What is clear here is that if it is true that, indeed, his employee, Ms. Ampadu, caused a slice, or even an entire pie of pizza, to burn beyond edibility, the first line of disciplinary measure definitely ought not to have been physical assault. To be certain, corporal punishment ought not to under any circumstances have entered into the equation. The first line of employee discipline ought to have been a reduction in the wages of the allegedly negligent worker/employee commensurate with the retail value of the burnt pizza. Ms. Ampadu could also have been suspended from work without pay commensurate with the amount of loss involved. And based on the employee’s general work habit or professional track-record, Mr. Gyu Lee could also have promptly fired Ms. Ampadu. Violently putting his hand on the worker went beyond the terms of his authority as an employer or proprietor of the Peterpan Restaurant. This is where Labor Minister Haruna Iddrisu could make himself more worthy of the portfolio which he has been misguidedly using to get the University of Development Studies (UDS) named after the indelibly bloody Chairman Jerry John Rawlings.

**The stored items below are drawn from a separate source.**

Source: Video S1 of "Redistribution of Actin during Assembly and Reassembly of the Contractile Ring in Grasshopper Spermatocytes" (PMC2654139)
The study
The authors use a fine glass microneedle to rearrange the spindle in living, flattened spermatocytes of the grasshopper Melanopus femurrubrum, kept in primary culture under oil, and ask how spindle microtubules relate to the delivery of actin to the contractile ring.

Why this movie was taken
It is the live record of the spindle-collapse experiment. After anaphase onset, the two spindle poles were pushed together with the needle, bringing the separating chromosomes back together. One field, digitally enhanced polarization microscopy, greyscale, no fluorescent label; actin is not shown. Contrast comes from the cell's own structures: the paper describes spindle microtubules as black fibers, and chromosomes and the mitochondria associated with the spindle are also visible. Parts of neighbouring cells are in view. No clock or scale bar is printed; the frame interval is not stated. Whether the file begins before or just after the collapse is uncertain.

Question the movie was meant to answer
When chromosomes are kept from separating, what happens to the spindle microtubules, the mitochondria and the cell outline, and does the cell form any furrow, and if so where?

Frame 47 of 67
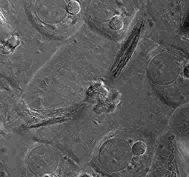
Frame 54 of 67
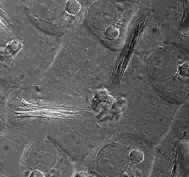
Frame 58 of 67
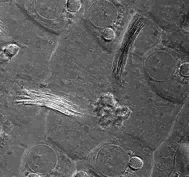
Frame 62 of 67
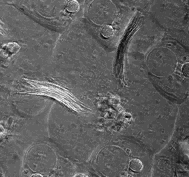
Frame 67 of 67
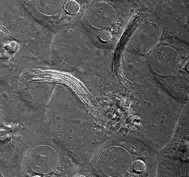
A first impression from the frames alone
One cell appears to form two furrows, each near the middle of a mitochondrial bundle and none at the chromosomes. Seen: borders meet the near bundle around its middle by about frame 58 and the far bundle around its middle from about frame 53. Each outlines a lobe without visible chromosomes. Known: in normal division the furrow forms midway between separated chromosome sets, in the interzone. Inference: each bundle acts like a small midzone, so one collapsed spindle may specify two division planes. The mid-bundle position is unexpected if all microtubules in a bundle point outward from collapsed poles, because their plus ends should then lie toward the outer tip. It hints at antiparallel overlap inside each bundle, or at microtubule plus ends ending partway along the mitochondria. The far furrow is less certain because neighbours touch it.

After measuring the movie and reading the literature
Collapsed spindle makes two off-centre division furrows
When the spindle of a grasshopper sperm-forming cell was squashed so its chromosomes could not separate, the cell pinched around the middle of each of two side bundles of microtubules and mitochondria, away from the chromosomes; the paper that supplied the movie already reports and explains this.

When the two poles of an anaphase spindle are pushed together, the chromosomes stay in one clump and two bundles of microtubules and mitochondria grow out. The first reader saw the cell pinch around the middle of each bundle and not at the chromosomes.

Some tests came out against an easy reading. The border peaks are no taller than those in random strips of the same frames: only 1 of 48 border-frames passes the 95th percentile. The near bundle's upper border could not be tracked. Optical sections and actin, which would exclude neighbouring cells, do not exist for this cell.

What does hold is position. In this one cell, the near lower border lies at 0.47-0.62 of bundle length, measured from the chromosome end, in 12 of 12 late frames. The far right border lies at 0.42-0.55 in 12 of 12, and the far left border is mid-bundle in 11 of 12. Random strips land there about 30% of the time. The frames are not independent, so this is description and not a significance test. By eye the borders are clear, and the authors mark both sites.

The reader found a mid-bundle furrow surprising if plus ends point outward. Movement explains it: the far left border slides from 0.77-0.92 in frames 32-38 to 0.40-0.48 in frames 62-67. A folded spindle in Video S2 does the same, from 0.74-0.80 to 0.51-0.58. The shift is not established for the near bundle.

Two furrows are not universal among the movies opened. In Video S11 a collapsed spindle pushed to the cortex makes a single constriction around both bundles.

The source paper reports the finding as a main result. Fig. 1B is this cell; furrows initiate near the distal end of each lateral spindle and constrict around its midpoint, n = 12. Fixed cells show a tubulin-free midzone with an actin ring on lateral spindles (n = 5 and 5), and in folded cells the distal half grows from 2.3 to 12.1 um (n = 7). The authors conclude that each bundle is a bipolar spindle, with a new outer half of presumed opposite polarity. They credit Ris in 1949 with paired ectopic furrows.

A plus-tip mechanism without overlap is known from monopolar cytokinesis and might act first. Polarity and cause remain untested in the movie. The finding is real, sensibly interpreted, and already the paper's own.

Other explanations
1) Borders belong only to neighbours. For: the far left border is shared with a neighbour, and peak heights do not beat random strips. Against: far right and near lower borders appear late and hold mid-bundle positions in 12 of 12 frames; the authors mark both sites with arrows on both sides in this cell, and fixed cells show actin rings at both sites. About 4%. No optical sections exist to test it. 
2) Plus tips of parallel microtubules ending partway along passive mitochondria, as in monopolar cytokinesis. For: monopolar HeLa cells furrow without a conventional midzone. Against: fixed cells have microtubules on both sides of the ring with a gap between. About 6%; it could describe the first moments. 
3) Mitochondria place the furrow. Against: an equator cleared of mitochondria still cleaves (Fig. 9, n = 5). In the ectopic furrows of Fig. 9, however, mitochondria and microtubules moved together. About 2%.

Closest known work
PMC2654139 (source, opened): same cell, same two furrows, same mid-bundle position, same explanation; nothing in the observation is left as new, and only direct polarity marking is undone. Ris 1949 (not opened; known only through the source): paired ectopic furrows around lateral spindles when chromosomes stick. PMC3672163 (opened, passages): monopolar cytokinesis in HeLa without a midzone; differs in being drug-induced, one furrow. PMC6398982 (opened, passages): plus-tip RhoA activation, discusses monopolar furrowing; differs in organism and geometry. The group's earlier papers cited as 27 and 29 were not found in the open collection.

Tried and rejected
Peak z as evidence: rejected, since random strips give equal or higher values. Automatic tracking of the near upper border: no stable position. Early near-bundle shift from 0.69-0.80 (frames 53-55, z 2.1-3.5): too weak to claim. Automatic far-bundle length varied 47-73 px. Video S11 as a repeat of two furrows: rejected, it shows one constriction. Not possible here: optical sections, actin or myosin at these furrows, polarity, and completion of abscission.

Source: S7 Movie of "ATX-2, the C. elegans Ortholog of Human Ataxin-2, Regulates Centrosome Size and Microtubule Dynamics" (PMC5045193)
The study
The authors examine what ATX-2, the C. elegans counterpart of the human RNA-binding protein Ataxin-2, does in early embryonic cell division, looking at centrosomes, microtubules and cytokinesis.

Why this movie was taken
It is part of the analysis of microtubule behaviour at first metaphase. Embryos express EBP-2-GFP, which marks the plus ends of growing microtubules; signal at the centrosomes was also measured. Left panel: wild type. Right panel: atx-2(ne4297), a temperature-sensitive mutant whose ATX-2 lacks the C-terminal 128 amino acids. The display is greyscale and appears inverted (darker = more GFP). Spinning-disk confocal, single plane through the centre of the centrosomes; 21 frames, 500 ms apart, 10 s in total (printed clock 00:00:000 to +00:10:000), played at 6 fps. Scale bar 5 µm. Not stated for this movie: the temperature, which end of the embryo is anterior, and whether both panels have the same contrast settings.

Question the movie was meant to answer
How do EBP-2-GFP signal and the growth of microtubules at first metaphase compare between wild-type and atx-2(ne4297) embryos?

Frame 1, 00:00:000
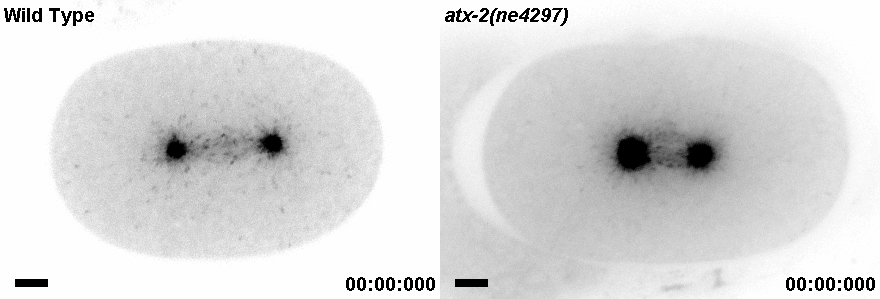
Each one-cell embryo has built its first mitotic spindle, with two centrosomes facing each other across the chromosomes, which are unlabelled here. In C. elegans, the pericentriolar material around the centrioles matures before mitosis and nucleates microtubules through γ-tubulin. Some grow inward to the chromosomes, while astral ones grow toward the cortex, where dynein-based pulling positions the spindle. EBP-2, an EB1-family protein, binds the growing plus end and leaves as growth stops, so each comet is one polymerising microtubule. Dense signal at a centrosome mostly reflects many new ends leaving together. The experiment asks whether losing the ATX-2 C-terminus alters how many microtubules start growing, or how they grow.

The wild-type spindle spans about 14-15 µm between compact centrosomes, and separate comets are scattered through the cytoplasm as far as the cortex. The mutant spindle is shorter, about 10 µm, and its EBP-2-rich centrosomes are broader, one more than the other, with a dense halo; few distinct comets show farther out. This could mean excess nucleation or enlarged centrosomes, with fewer microtubules reaching the periphery. However, the centres are saturated, and the mutant's haze and possibly different contrast could exaggerate their size and hide distant comets. A single frame cannot give growth speed.

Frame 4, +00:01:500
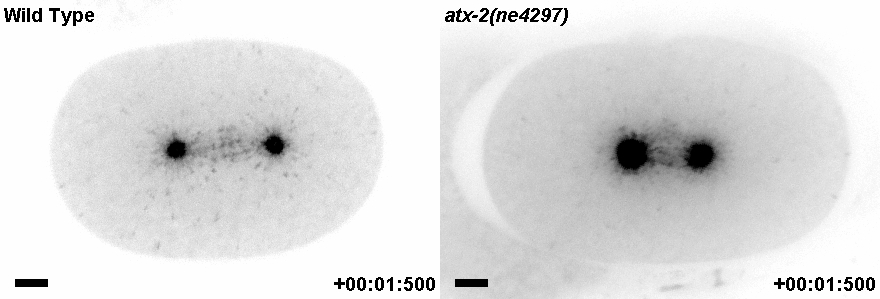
Microtubules are growing throughout this interval while the spindle itself holds nearly still, as expected of a metaphase spindle whose polymer turns over continuously. In the wild type, EBP-2 comets near the asters change position from frame to frame. Those that can be matched move away from the spindle by roughly 0.3-0.5 µm in half a second, close to the 0.73 µm/s reported for astral growth at this stage (PMC5437269, PMC5071606). Comets also gather around the middle of the wild-type spindle, where plus ends probably grow close to the chromosomes, though plane changes could contribute.

In the mutant, the short spindle and broad EBP-2-rich centrosomes persist, so they are not momentary fluctuations. Small projections at the edge of the larger aster change, suggesting that its microtubules are still dynamic. Farther out, about 11 µm from the larger centrosome, one faint comet advances outward by about 0.9 µm over 1.5 s, roughly 0.6 µm/s. At least one mutant microtubule is therefore growing deep in the cytoplasm, although comets like it are fewer and fainter than in the wild type.

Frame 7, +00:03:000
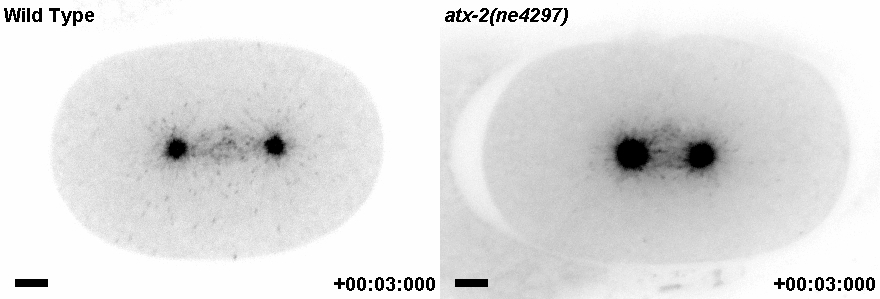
Astral microtubules in the wild type are growing all the way to the cell boundary. One EBP-2 comet on the flank of the spindle can be matched through successive frames as it advances about 1.3 µm in 1.5 s, roughly 0.9 µm/s, and arrives at the cortex by the end. This firmer track supports the earlier growth estimate, toward its faster side. Cortical contact is what would let dynein pull on the microtubule, although neither capture nor pulling is visible here. Comets also keep replacing one another around the middle of the spindle, strengthening the view that plus ends continually grow near the chromosomes.

Both spindles keep their lengths, about 15 µm and 10-11 µm, so neither shows anaphase elongation. In the mutant, fine radial projections around both broad centrosomes change, and two comets on opposite flanks of the spindle move outward at roughly 0.6-0.7 µm/s. The sparse periphery is therefore not a complete block of growth, and the microtubules that do extend grow at much the usual pace. Fewer escaping microtubules, earlier catastrophe, or masking by haze all remain possible.

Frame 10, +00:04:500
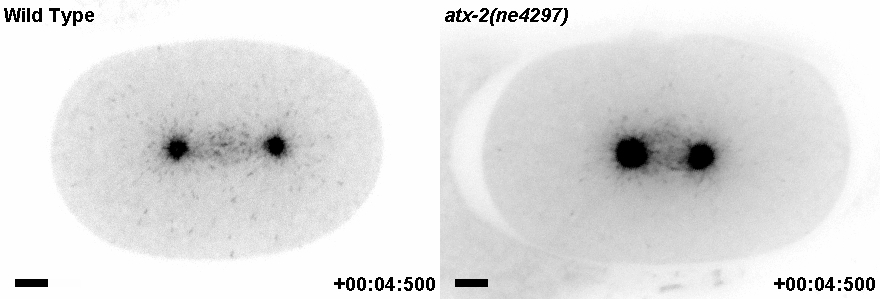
Microtubule growth is at steady state in both embryos, with plus ends turning over inside spindles that hold their lengths. In the wild type, different microtubules reach the same stretch of flank cortex one after another. While one EBP-2 spot sits at the boundary, a second comet is already about 1.4 µm behind it; this one advances about 1.1 µm in a second and is at the cortex by the end, with a third about 3 µm farther in. Successive arrivals, rather than one lingering plus end, therefore explain the spots recurring there. Comets near the chromosomes rearrange at every step, as expected of continual plus-end growth rather than a fixed structure.

In the mutant, the centrosomes remain broad and unequal, while EBP-2 between them forms changing, fibrous streaks, so inward growth also continues. Several comets well outside the asters can be followed outward at roughly 0.5-0.8 µm/s, overlapping the wild-type range. Distant growth is thus slowed little, if at all, and the clear differences so far are centrosomal signal, spindle length and the number of far-reaching comets.

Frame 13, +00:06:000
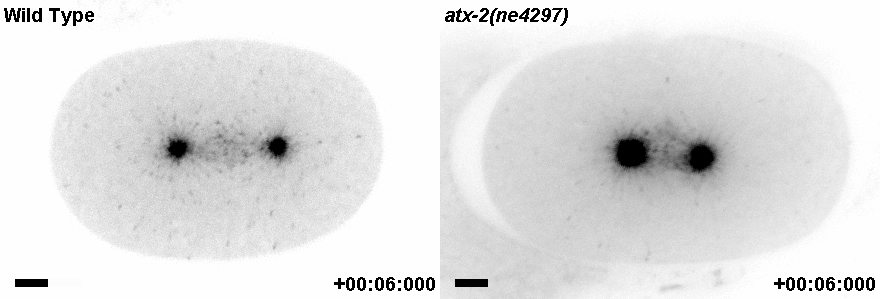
Astral microtubules in the wild type are reaching the cortex and then losing their growing ends. The EBP-2 spot at the cell boundary fades over about a second, while a comet behind it advances toward the same stretch at roughly 0.6-0.7 µm/s. A neighbouring comet covers about 1.5 µm in 1.5 s, ending just inside the cortex. EBP-2 probably leaves because polymerisation stops there; in other embryos at this stage it stays at the cortex for about 1.7 s (PMC5552355). An end slipping out of the plane would look the same. The difference in speed falls within normal variation and tracking error.

Mutant microtubules also grow out to the cell edge. On one flank two EBP-2 comets travel close together, and the leading one is within about 0.7 µm of the boundary by the end; another comet on the same flank and one on the opposite flank keep advancing outward, and longer matching of such comets gives about 0.6-0.8 µm/s. Loss of the ATX-2 C-terminus therefore does not stop microtubules from crossing the cytoplasm, though few do so at any moment. The spindle stays about 10.5 µm long, against 15 µm in wild type, between broad centrosomes whose projections keep changing.

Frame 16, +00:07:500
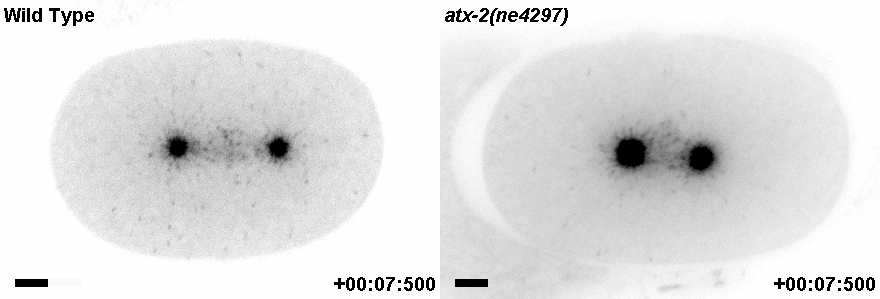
Mutant astral microtubules reach the cortex in this interval. Of the two EBP-2 comets travelling together on one flank, the leading one is at the cell boundary at the start and the second nears the same stretch by the end, while a third, some 8 µm along that flank, advances about 0.8 µm in a second. Contact with the cortex, and so the chance of being pulled, is not lost in the mutant; it is rarer. In the wild type, a flank comet seen earlier just inside the boundary reaches it and its EBP-2 is gone by the end, as comets elsewhere keep replacing one another around the asters, near the chromosomes and outward.

Short comet-like projections surround the larger mutant centrosome and stand out more clearly by the end, so some plus ends emerge from the dense signal and begin growing outward.

Both spindles change length by no more than about 0.1 µm, at about 15 and 10.5 µm. The mutant combines broad EBP-2 signal with a short spindle, so it probably has altered nucleation or force balance rather than simple centrosome enlargement. Weaker astral pulling, with fewer microtubules at the cortex, is one possibility, but forces are not measured here.

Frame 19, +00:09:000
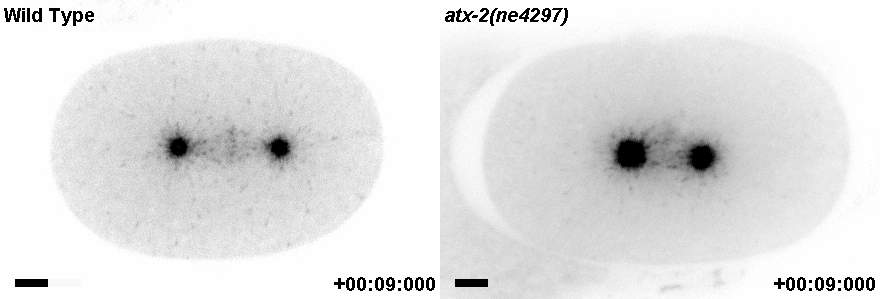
Wild-type microtubules keep growing in both directions from the centrosomes. Between the poles, the EBP-2 spots rearrange every half second, yet they keep concentrating in a band across the middle of the spindle. That is what a stable metaphase plate would produce if inward-growing plus ends continually replaced one another near the unlabelled chromosomes. On the outer side of one aster, separate comets follow much the same path toward the nearest polar cortex: one is nearing it, and another runs about 6 µm behind at about 0.8 µm/s. Successive microtubules therefore use similar routes there, perhaps as a loose bundle; a faint line along the path could be part of one.

In the mutant, short projections around the broad centrosomes and streaks between them also change, so growth persists close to the poles. Fewer plus ends travel farther out, but they complete the journey. The EBP-2 spot at the flank boundary disappears within half a second, much as in the wild type, and another comet, after a steady run at about 0.7 µm/s, arrives at the cortex some 8 µm along that flank. Both spindles hold their lengths, at about 15 and 10.6 µm, with no sign of anaphase.

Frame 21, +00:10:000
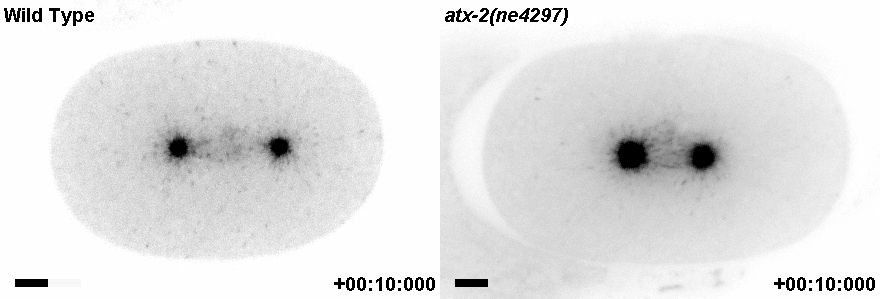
Wild-type astral microtubules are still reaching the cortex as the movie ends. On one flank, two EBP-2 comets about 5-6 µm apart each advance another half micrometre in the last step and come to within about 0.7 µm of the cell boundary, both still bright, so their ends are polymerising right up to contact. Contact is therefore not confined to the stretch seen earlier.

In the mutant, two close EBP-2 comets about 16 µm from the larger centrosome creep outward side by side, as they have over the last two seconds at roughly 0.4-0.6 µm/s, and become more distinct. On the other side, a faint speck shifts outward by about 0.5 µm between the last two frames. Some mutant microtubules do grow far out, which argues against growth failing early everywhere.

Over 10 s, the mutant keeps its shorter spindle, broader EBP-2-rich centrosomes and fewer distant comets. Comets followed for at least 3.5 s move at a median of about 0.7 µm/s in wild type and 0.6 µm/s in the mutant, so growth there is at most modestly slower in this one pair. Greater nucleation would fit the centrosomal signal, but contrast and haze leave it unproven.

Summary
Microtubules in both first-metaphase spindles keep growing and being replaced while the spindles nearly hold their form. Centrosomes nucleate them, and EBP-2 rides each plus end until growth stops. In wild type, astral microtubules grow outward at roughly 0.6-0.9 µm/s and reach the cortex all round the cell. One arrives on the flank by +00:03:000, a second at the same stretch by +00:04:500 and fades by +00:06:000, and two more end near the opposite flank's cortex at +00:10:000. Inward-growing ends keep replacing one another near the unlabelled chromosomes.

In the mutant, changing streaks and projections show growth close to its broad, unequal, EBP-2-rich centrosomes. Fewer comets travel far, but some reach the cortex on one flank, at about +00:06:500, +00:08:000 and +00:09:000. Both spindles lengthen slightly over 10 s, from 14.6 to 15.3 µm in wild type and from 10.2 to 10.7 µm in the mutant, too little to indicate anaphase. Cortical pulling is known from other work but was not measured here.

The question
The movie answers partly. Every frame shows more extensive centrosomal EBP-2 signal in the mutant: the darkest areas are about 3.5-5 µm across, against 2.6 µm in wild type. They shrink as the whole mutant panel fades, so this is not evidence of centrosomes getting smaller. Within 3-7 µm of a pole, about eight distinct comets per frame can be detected outside the spindle in each embryo; beyond 7 µm there are about 20 in wild type and 11 in the mutant. Roughly 20 wild-type tracks end within 1.5 µm of the cortex, against about three convincing ones in the mutant. More nucleation, or larger centrosomes holding more plus ends, would explain the first difference; fewer microtubules growing far, or haze hiding faint ones, the second. Growth speed can be compared: comets followed for 3.5 s or longer have a median of 0.70 µm/s in wild type (47 tracks) and 0.57 µm/s in the mutant (32), or 0.70 and 0.64 µm/s beyond 7 µm. Growth is therefore similar or modestly slower in the mutant. Mild loss of the polymerase ZYG-9 slows growth by a similar amount, 0.73 to 0.65 µm/s, and cuts cortical arrivals by 31% (PMC5071606), so a small change could matter. Saturation and unknown contrast prevent comparison of intensity, and one embryo per genotype is shown.

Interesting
1. The mutant has the shorter spindle despite a longer embryo, about 56 against 51 µm. In a separate pair of embryos from the same study, marked by ZYG-1, the centrosomes are also closer in the mutant at first metaphase, about 9.7 against 12.1 µm. Spindle length normally tends to increase with cell size, so outward force or spindle assembly may be altered. The lengths are clear here; the cause is uncertain. Measure length against cell size in many staged embryos, then cut spindles by laser and record pole recoil.

2. The mutant's two centrosomes differ in EBP-2 extent throughout. They may have matured unequally, or one may lie nearer the focal plane. The difference is persistent, but its meaning is uncertain. Image γ-tubulin and SPD-5 in z-stacks from centrosome separation onward.

3. The wild-type spindle lies off centre and moves slightly farther, its midpoint going from about 1.3 to 1.9 µm off; the mutant spindle stays central. Wild type may have begun posterior displacement, while the mutant may be pulled less, as its scarce cortical arrivals would allow, or be at an earlier stage. I am moderately sure of the positions, not the cause. Follow polarity and chromosome markers through anaphase, with and without GPR-1/2 depletion.

I also have a problem with the way and manner in which the Airport Police Commander, Chief Superintendent Yaw Tetegah, reportedly handled the case. First of all, CSP Tetegah ought to have rushed the assault victim to the hospital in order to have Ms. Ampadu examined by a qualified medical practitioner and her report of hot-pizza slap/assault either confirmed or disproved. Calling for more witnesses does not promptly remedy the immediate medical assistance which the victim was likely in dire need of; it would also have provided a far more forensically objective evidence upon which police prosecutors could build their case. Knowing what I have known almost from birth about the general caliber of Ghanaian witnesses, especially where the accuser of a criminal offense is a rich personality, particularly a non-African, this line of criminal investigation is unlikely to yield much that is helpful or meaningful towards the securing of justice for the victim and the necessary exaction of discipline from the alleged culprit.

There is still an intolerably high level of inferiority complex, a pathological state of collective self-alienation that was partly engendered by Europe’s slavo-colonial domination of Africans. This postcolonial trauma may be aptly envisaged to have worsened over the years, as successive post-independence governments and their leaders have proven time and time again that the average African politician is scarcely the coequal of his/her European counterpart, in terms of managerial competence and leadership and/or social responsibility. As a people, our level of self-respect leaves much to be desired, and it is this geo-cultural anomaly into which the worst behavioral traits of predators like Mr. Gyu Lee find wanton expression.

In other words, my unmistaken contention here is that Mr. Gyu Lee behaved in the boorishly intemperate manner that he did not because he was a Korean and Asian by race and/or citizenship, but largely because Ghanaians have yet to adequately demonstrate to most of the non-African foreigners who live and conduct business among us that we place a high premium or value on the worth of our African humanity.